Una transformación significativa acaba de aterrizar en el fútbol internacional, y ya está dando de qué hablar entre arqueros y entrenadores. La FIFA introdujo una modificación a la Regla 12 del reglamento de juego, que se está probando oficialmente durante el Mundial de Clubes 2025, y que podría revolucionar el comportamiento de los porteros bajo los tres palos.
Durante años, ha sido una táctica común que los guardametas retengan el balón varios segundos luego de atraparlo, especialmente cuando su equipo tiene la ventaja en el marcador. Aunque el reglamento indicaba que no se debía exceder de seis segundos, la sanción —un tiro libre indirecto desde dentro del área— rara vez se aplicaba, y se convirtió más en una recomendación que en una norma efectiva.
Eso está cambiando.
De indirecto a tiro de esquina: una sanción mucho más peligrosa
A partir de ahora, si el portero retiene el balón más de ocho segundos, el árbitro deberá señalar un tiro de esquina a favor del rival, sustituyendo el antiguo cobro indirecto. Esta modificación pretende evitar que los arqueros usen el tiempo como un arma para romper el ritmo del partido.

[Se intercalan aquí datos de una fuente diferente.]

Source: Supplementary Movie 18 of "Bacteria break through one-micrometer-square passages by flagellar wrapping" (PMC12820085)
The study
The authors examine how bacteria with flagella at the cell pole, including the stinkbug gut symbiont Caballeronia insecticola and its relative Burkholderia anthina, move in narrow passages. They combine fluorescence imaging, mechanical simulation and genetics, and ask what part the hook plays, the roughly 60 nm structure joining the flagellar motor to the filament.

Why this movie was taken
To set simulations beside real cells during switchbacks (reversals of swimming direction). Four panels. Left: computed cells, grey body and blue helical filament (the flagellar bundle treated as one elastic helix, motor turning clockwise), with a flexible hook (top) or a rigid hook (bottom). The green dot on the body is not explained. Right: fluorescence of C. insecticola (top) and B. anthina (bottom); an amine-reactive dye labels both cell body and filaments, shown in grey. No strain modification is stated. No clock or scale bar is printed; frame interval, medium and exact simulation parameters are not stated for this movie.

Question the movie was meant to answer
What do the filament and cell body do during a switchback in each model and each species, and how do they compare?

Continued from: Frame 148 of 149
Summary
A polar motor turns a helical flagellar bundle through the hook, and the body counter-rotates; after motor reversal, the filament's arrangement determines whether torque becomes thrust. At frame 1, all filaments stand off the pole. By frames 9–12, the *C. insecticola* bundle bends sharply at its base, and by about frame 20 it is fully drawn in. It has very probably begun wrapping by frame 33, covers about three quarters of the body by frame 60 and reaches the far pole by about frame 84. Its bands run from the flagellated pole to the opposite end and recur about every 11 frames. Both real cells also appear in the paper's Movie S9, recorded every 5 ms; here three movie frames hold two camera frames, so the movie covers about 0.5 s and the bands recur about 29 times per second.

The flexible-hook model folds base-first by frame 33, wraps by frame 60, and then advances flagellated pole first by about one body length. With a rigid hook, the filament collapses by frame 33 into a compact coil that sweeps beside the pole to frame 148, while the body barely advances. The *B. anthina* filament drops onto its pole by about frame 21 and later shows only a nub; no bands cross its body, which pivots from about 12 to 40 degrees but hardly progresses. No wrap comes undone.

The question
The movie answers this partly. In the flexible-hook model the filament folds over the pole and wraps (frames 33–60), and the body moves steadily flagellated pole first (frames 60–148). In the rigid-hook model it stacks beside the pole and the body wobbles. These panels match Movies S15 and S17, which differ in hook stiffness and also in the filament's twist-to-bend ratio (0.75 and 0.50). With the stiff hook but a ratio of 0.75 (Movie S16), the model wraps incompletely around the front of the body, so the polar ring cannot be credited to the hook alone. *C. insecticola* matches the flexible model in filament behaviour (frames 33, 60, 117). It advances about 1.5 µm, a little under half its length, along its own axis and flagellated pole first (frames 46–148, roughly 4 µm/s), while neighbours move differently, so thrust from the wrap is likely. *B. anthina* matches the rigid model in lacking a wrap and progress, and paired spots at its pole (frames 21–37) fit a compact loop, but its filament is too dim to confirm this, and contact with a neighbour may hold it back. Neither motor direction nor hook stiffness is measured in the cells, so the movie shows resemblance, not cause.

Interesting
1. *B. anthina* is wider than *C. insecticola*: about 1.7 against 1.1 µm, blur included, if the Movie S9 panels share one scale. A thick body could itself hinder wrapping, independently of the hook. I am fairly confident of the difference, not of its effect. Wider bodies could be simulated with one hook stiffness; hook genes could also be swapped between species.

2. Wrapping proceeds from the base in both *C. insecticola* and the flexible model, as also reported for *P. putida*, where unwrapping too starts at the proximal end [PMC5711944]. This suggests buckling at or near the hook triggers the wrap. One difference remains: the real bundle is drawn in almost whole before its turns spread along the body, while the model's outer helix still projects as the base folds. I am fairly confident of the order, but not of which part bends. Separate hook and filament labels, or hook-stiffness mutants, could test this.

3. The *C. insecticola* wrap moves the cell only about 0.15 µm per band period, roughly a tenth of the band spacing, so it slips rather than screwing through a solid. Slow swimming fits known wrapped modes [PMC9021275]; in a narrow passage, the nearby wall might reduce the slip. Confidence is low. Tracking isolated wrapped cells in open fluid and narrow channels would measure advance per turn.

El anuncio se hizo oficial antes del inicio del campeonato, durante una conferencia de prensa organizada por la FIFA. La medida fue respaldada por datos recogidos durante pruebas anteriores, que mostraron un efecto positivo en la dinámica de los encuentros. El portal deportivo AS fue uno de los medios que replicó el comunicado del ente rector.
Según el documento, los árbitros contarán con una herramienta visual para cronometrar el tiempo: una cuenta regresiva de cinco segundos que inicia después del tercer segundo de retención, dando un margen razonable pero preciso para actuar.

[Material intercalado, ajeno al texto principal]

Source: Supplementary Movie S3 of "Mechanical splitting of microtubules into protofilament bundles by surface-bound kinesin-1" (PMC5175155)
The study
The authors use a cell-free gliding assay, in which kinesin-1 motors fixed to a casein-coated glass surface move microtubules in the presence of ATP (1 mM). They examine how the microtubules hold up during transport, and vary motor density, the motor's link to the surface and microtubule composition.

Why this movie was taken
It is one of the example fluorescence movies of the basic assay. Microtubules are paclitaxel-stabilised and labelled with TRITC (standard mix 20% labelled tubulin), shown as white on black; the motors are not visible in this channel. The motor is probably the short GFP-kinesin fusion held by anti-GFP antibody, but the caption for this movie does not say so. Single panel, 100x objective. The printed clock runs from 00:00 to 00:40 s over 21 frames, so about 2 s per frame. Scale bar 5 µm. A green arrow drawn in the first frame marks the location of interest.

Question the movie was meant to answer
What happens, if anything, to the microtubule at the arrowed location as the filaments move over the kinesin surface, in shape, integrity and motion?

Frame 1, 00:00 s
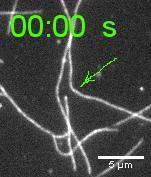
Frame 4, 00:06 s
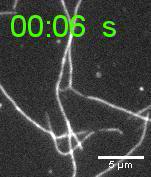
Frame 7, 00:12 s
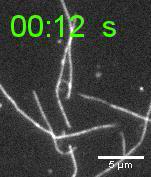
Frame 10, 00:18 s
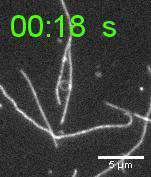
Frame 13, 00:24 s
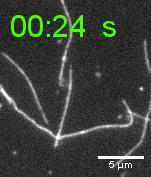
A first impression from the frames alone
Intact lattice feeds into a kink fixed on the surface and leaves as two diverging bundles of unequal brightness. Seen: the smooth bend sharpens by about 2 s. A faint strand then leaves its convex side while the arm beyond dims. The kink stays put, but the boundary between full and thinned lattice moves away with the gliding filament at about 0.45-0.5 µm/s. The earlier notes put the arm at about 60% and the strand at about a third of intact brightness, so together they nearly account for the whole filament. Inference: the lattice is split lengthwise as it passes a stationary splitting point, with tearing powered by transport. A bend held by surface motors would act like a wedge, so damage would grow in proportion to distance travelled. The initiating defect and the motors are invisible.

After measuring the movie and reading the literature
Gliding microtubule unzips sideways at a fixed bend
In one event, a microtubule driven round a bend by motors on the glass splits lengthwise at a spot that stays put on the surface, about 60% carrying on and about 40% peeling off into a small ring, which is the kind of motor-driven splitting the authors themselves report.

Two limits come first. This is one event in one movie, and the direct test of lattice passing through the kink failed: speckles could not be followed consistently from trunk to arm. Flow through the kink is inferred.

The first reader's observation still holds. At 0 s the arrowed microtubule rounds a bend as one evenly bright filament. A stub appears by 2 s, a faint strand on the outer side by 4 s, and a loop by 10 s. The kink stays within about 0.1 µm in 6 of 6 frames. On the arm, the edge between full and thinned lattice travels at 0.466 ± 0.006 µm/s over seven frames, close to the speed of the arm's rear end after severing, 0.48 µm/s. The edge is a mark riding on the lattice.

The thinned arm has 0.55-0.66 of intact brightness without broadening. Arm plus strand comes to about 0.91-1.05 in four frames. The null spread is about 740 units, a control box drifted by about 2,400, and the final ring holds only about 71-79% of the missing signal. The sum is compatible with the whole filament, not proof of it.

The interpretation is partly supported. Lengthwise splitting at a stationary point is well supported. The bend as wedge is not: at a second tight bend in the same movie, lattice keeps 0.87-1.00 of its brightness in 7 of 7 frames, although a small fragment is left there as the tip turns. Bending is not sufficient; it may contribute.

A detail the reader missed is a notch about 0.5 µm long behind the boundary, darker than the rest of the thinned part in 5 of 5 frames. It could mark a fresh partial break or an older defect; the movie cannot separate them. Motors are unseen.

The source paper already reports the core: lengthwise splitting into bundles of about half brightness, rare splitting from the middle, rings, and a fixed split point, marked in six sequences in Fig. S2. The caption of this movie says a fragment is pulled off the side. Its model starts from frayed leading ends. Other work opened shows splitting at the tip, dimming before breakage and curvature-linked damage.

No second mid-filament event was found in three other movies, but S1 was sampled coarsely by eye. What is left as new is small: a measured trace of one rare case and its carried notch.

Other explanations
Bend alone acts as a wedge: about 10% as sufficient cause. For: the split sits at the kink. Against: at a second tight bend in this movie the lattice passes with post/pre brightness 0.87-1.00 in 7 of 7 frames, against 0.55-0.66 at the arrowed kink, and many sharp bends in S1 show no obvious thinning by eye. That second bend is not a clean control: a small fragment is left there as the tip turns, about 20-24 s. A bend may still contribute.
Pre-existing defect (gap, seam or end joint) reaching the kink as trigger: about 35%; not separable from a fresh break here.
Separate filament present before 2 s: under 3%; strand region empty at 0 s and the arm loses similar signal.
Two bundled filaments parting: about 4%; trunk and arm have single-filament brightness.
Defocus, bleaching or display artefact: under 2%; width not broadened, intact arm steady at about 460-510.

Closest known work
Nearest: PMC5175155 (source, opened): same phenomenon, fixed split point, same movie; its model covers frayed leading ends only.
PMC5522458 (passages opened): fast AFM of gliding microtubules splitting single protofilaments at the leading end; differs in being at the tip.
PMC7611741 (passages opened): local dimming before breaks in gliding microtubules, attributed to dimer loss; cites the source paper; no peeled bundle in the passages read.
PMC13159159 (passages opened): kinesin-driven buckling damages lattice, tubulin incorporation rising with curvature; no lengthwise peeling in the passages read.
PMC13345139 (title and opening only).
Left as new: only a measured trace of one mid-filament event, with a notch carried on the lattice.

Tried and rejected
Trunk-to-arm speckle test: inconsistent. First speed fit including frame 10: 0.415 µm/s, biased by a crossing filament. Tracking the new trunk tip: failed. Bend as sufficient cause: counted against by a second bend, 7 of 7 frames not thinned comparably. My earlier statement that the second bend showed no splitting is corrected: a fragment is left there as the tip turns. Matching S2-S4 crops to every third S1 frame: best 0.61 overall, 0.55 for S3, against a control of 0.92, so no sign that they are pieces of S1 at those times. Fluorescence balance as a precise test: not possible at this noise.

Más presión para los porteros… y más oportunidades para el rival
Esta nueva disposición genera un cambio estratégico importante. Mientras antes la sanción era poco efectiva —difícil de cobrar y fácil de evitar—, ahora un tiro de esquina representa una jugada ofensiva de alto riesgo. En partidos cerrados, puede ser la diferencia entre un empate y una derrota.

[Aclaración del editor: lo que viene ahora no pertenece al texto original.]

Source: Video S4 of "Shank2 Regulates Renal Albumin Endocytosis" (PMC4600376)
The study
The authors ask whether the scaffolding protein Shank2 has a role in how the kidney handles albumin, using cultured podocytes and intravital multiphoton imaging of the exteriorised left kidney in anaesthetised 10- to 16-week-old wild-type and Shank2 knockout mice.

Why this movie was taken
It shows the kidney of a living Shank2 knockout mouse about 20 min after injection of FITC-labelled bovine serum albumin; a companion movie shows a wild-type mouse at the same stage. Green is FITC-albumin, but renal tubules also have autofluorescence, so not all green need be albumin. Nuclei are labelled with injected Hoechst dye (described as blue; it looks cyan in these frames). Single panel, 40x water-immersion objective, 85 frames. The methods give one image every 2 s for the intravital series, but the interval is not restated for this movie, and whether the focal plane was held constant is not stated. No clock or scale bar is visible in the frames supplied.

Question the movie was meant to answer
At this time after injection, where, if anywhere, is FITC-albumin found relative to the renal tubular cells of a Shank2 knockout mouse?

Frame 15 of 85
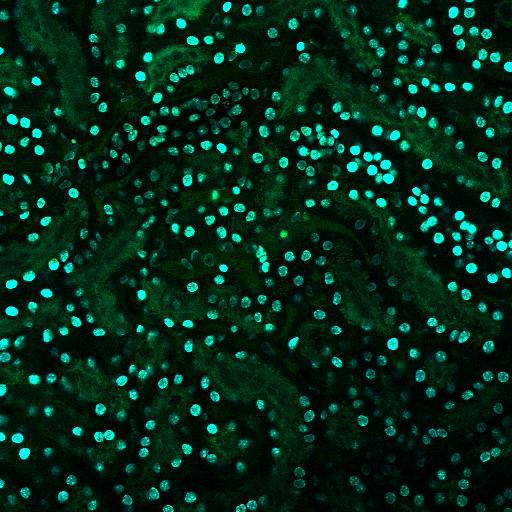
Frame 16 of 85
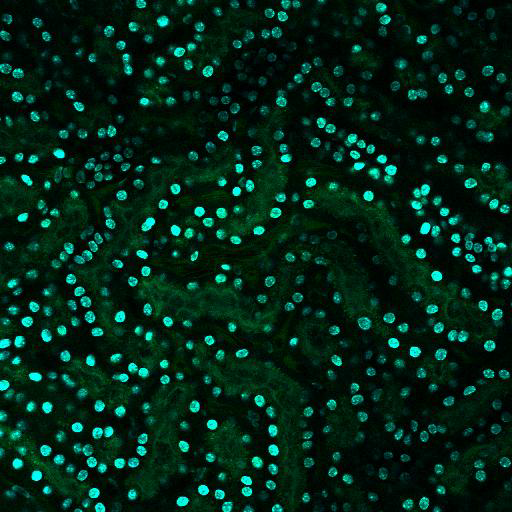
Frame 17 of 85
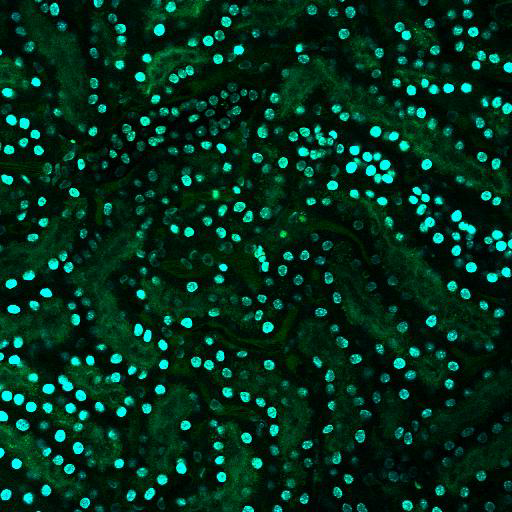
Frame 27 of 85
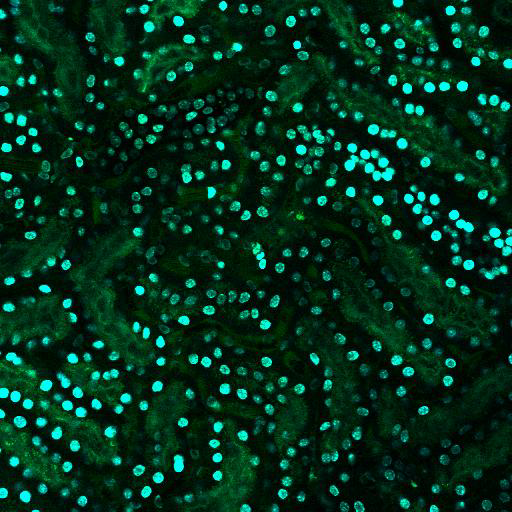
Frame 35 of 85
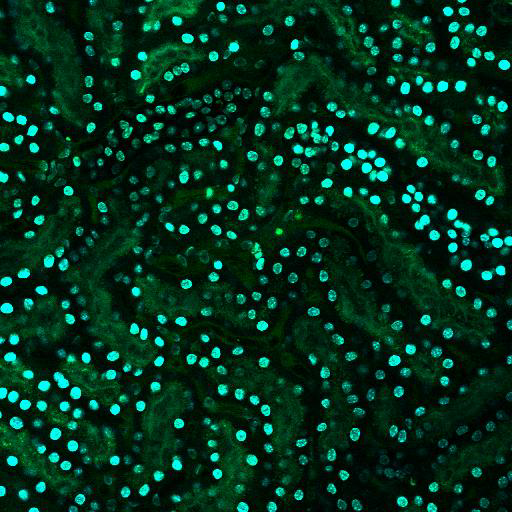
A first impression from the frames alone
Fine FITC-channel specks multiply at matched depth while the diffuse haze hardly changes. Seen: when the section returns to earlier nuclear landmarks, specks are more numerous (the notes count two to three times as many for frames 12-14 against 70-72 and 83-85). Nuclei are not sharper and the haze rises only slightly. Inference: material is becoming concentrated in small compartments within minutes. This could be slow residual albumin endocytosis without Shank2, or laser-induced autofluorescence in lysosomes. The first would mean uptake is slowed and not absent; the second would mean that imaging itself produces a false uptake signal.

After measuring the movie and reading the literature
Green specks brighten in knockout kidney tubule cells
In one live kidney lacking Shank2, tiny green dots bright enough to count in tubule cells became about two to three times as common from the start to the end of one movie, mostly because faint dots brightened, but the movie cannot show whether they are albumin, the tissue's own glow or trapped nuclear dye.

The paper asks whether kidney tubules lacking Shank2 still take up albumin, and says mostly they do not. The first reader saw fine green specks multiplying when the section returned to a familiar plane.

What they are cannot be decided from these files: there is no uninjected time course, spectral separation, lysosome marker or z-stack. The change itself is measurable. Tiles were matched on nuclei alone, and specks counted against a threshold scaled to the local haze. From frames 8-14 to 62-85, 16 of 22 tiles gained specks, 2 lost and 4 were level, and the count rose from 111 to 295, while nuclear texture and edges stayed the same. From 44-50 to 67-85, with equal haze, 20 of 30 tiles gained and 5 lost. Dark areas show no rise.

The claim must be narrowed. Most late specks (78%, chance 24%) already had a fainter counterpart in the early frames, so specks mainly brighten; few need be new. Haze at matched depth rises 10-17% rather than staying fixed. Frames 17-19 against 36-38 show nothing (6 of 27 tiles up, 7 down), while 20-23 against 28-31 changes 41% within eight frames. The rise is therefore not steady, and some plane or tilt mismatch may remain.

Nor is it shown to be specific to the knockout. The wild-type movie is flat from frames 1-10 to 30-40 but rises 24% by frames 76-85, with 34 of 55 tiles up and 16 down. I had first read wild type as flat; that no longer holds. The knockout rise is larger, but one animal per genotype cannot establish a difference.

Tubules were granular before label was injected, and Hoechst loading raises green together with blue. I put FITC label brightening in endosomes or lysosomes, from new arrival or unquenching, at about 40%, autofluorescence at 30%, plane mismatch at 17% and trapped Hoechst at 13%.

The paper shows puncta in a few knockout tubules in one still, described as large and not internalised, without counts over time. Labelled albumin gathering in small vesicles and labelled protein brightening on degradation are known. What remains new is small: a within-movie rise in countable specks in one knockout field, cause untested. An uninjected knockout scanned identically, and an injected one imaged only at start and end, would settle it.

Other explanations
(1) Pre-existing or laser-induced lysosomal autofluorescence, about 30%. For: tubules are granular before injection in knockout and wild type; most late specks sit at old sites; a smaller rise also occurs in scanned wild-type tissue. Against: wild type is flat over its first 40 frames; no uninjected time course exists. (2) Residual plane, tilt or strain mismatch, about 17%. For: focus jumps at 15-17; early-late whole-frame similarity is 0.81-0.89 against about 0.93-0.96 among late frames; 41% change in eight frames. Against: nuclei equally sharp; early depth range overlaps the late one by proxy; rise from 44-50 to 67-85 at equal haze. (3) Hoechst trapped in acidic vesicles, about 13%. For: blue and green rise together during dye loading in S2. Against: nuclear brightness stable; speck colour is uninformative because red and blue both rise at specks, probably coarse video colour. (4) Noise, gain or sharper focus alone: largely excluded by dark-area and nuclear controls, though troughs rose in one comparison.

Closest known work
PMC4600376 (opened): nearest; same knockout, puncta in a few tubules at one time; no change over time. PMC9522658 (opened, passages): intravital mouse tubules take up labelled proteins within 10 min and later brighten as degradation unquenches the dye; other proteins, dyes and genotype (Ocrl). PMC9255719 (opened, passages): albumin binds the brush border and appears in small subapical vesicles within 100 s; labelled rat albumin, not this knockout. PMC8988037 (opened, passages): lysosomal autofluorescence must be thresholded out. PMC5086391 (opened, passages): diabetic mouse sections, minutes to days. Searches for imaging-induced granules in kidney and for Shank2 tubules found no matching report. What is left as new: only the within-movie rise in countable specks in one Shank2 knockout field, cause unknown.

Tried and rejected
Duplicated frames and haze saturation; noise or gain, by dark areas; focus sharpness, by nuclear texture and edges; haze increase alone, by haze-scaled thresholds; chance coincidence of specks, 78% vs 24%. My first wild-type comparison (320 vs 339, loose match) suggested no rise; stricter intervals in a check show a modest late rise, so I withdraw wild type as evidence against an imaging effect. Adjacent-frame checks gave no bias on the large sample (756 vs 828; 275 vs 259); a single pair gave 16 vs 10. Speck colour is not informative.

No es casualidad que la FIFA haya decidido probar esta modificación en un torneo tan expuesto como el Mundial de Clubes, que este año arrancó con un empate 0-0 entre el Inter Miami y el Al Ahly de Egipto. Se busca medir el impacto real en un entorno competitivo de alto nivel, con equipos como Bayern Múnich, que ya ha sentido esta presión extra sobre sus porteros, como Manuel Neuer.
¿Qué significa esto para el futuro del fútbol?
Si esta regla demuestra ser efectiva en el torneo, es muy probable que se extienda a otras competiciones oficiales, incluidas ligas nacionales, eliminatorias mundialistas y hasta el propio Mundial de la FIFA. Esto obligaría a los porteros y sus entrenadores a adaptar rápidamente sus estrategias de manejo del tiempo.
Además, esta medida responde a una exigencia creciente de los aficionados y analistas por un fútbol más ágil, justo y sin tantas “pausas tácticas” disfrazadas. La pelota deberá rodar más, y los equipos tendrán que pensar dos veces antes de dormirse con el marcador a favor.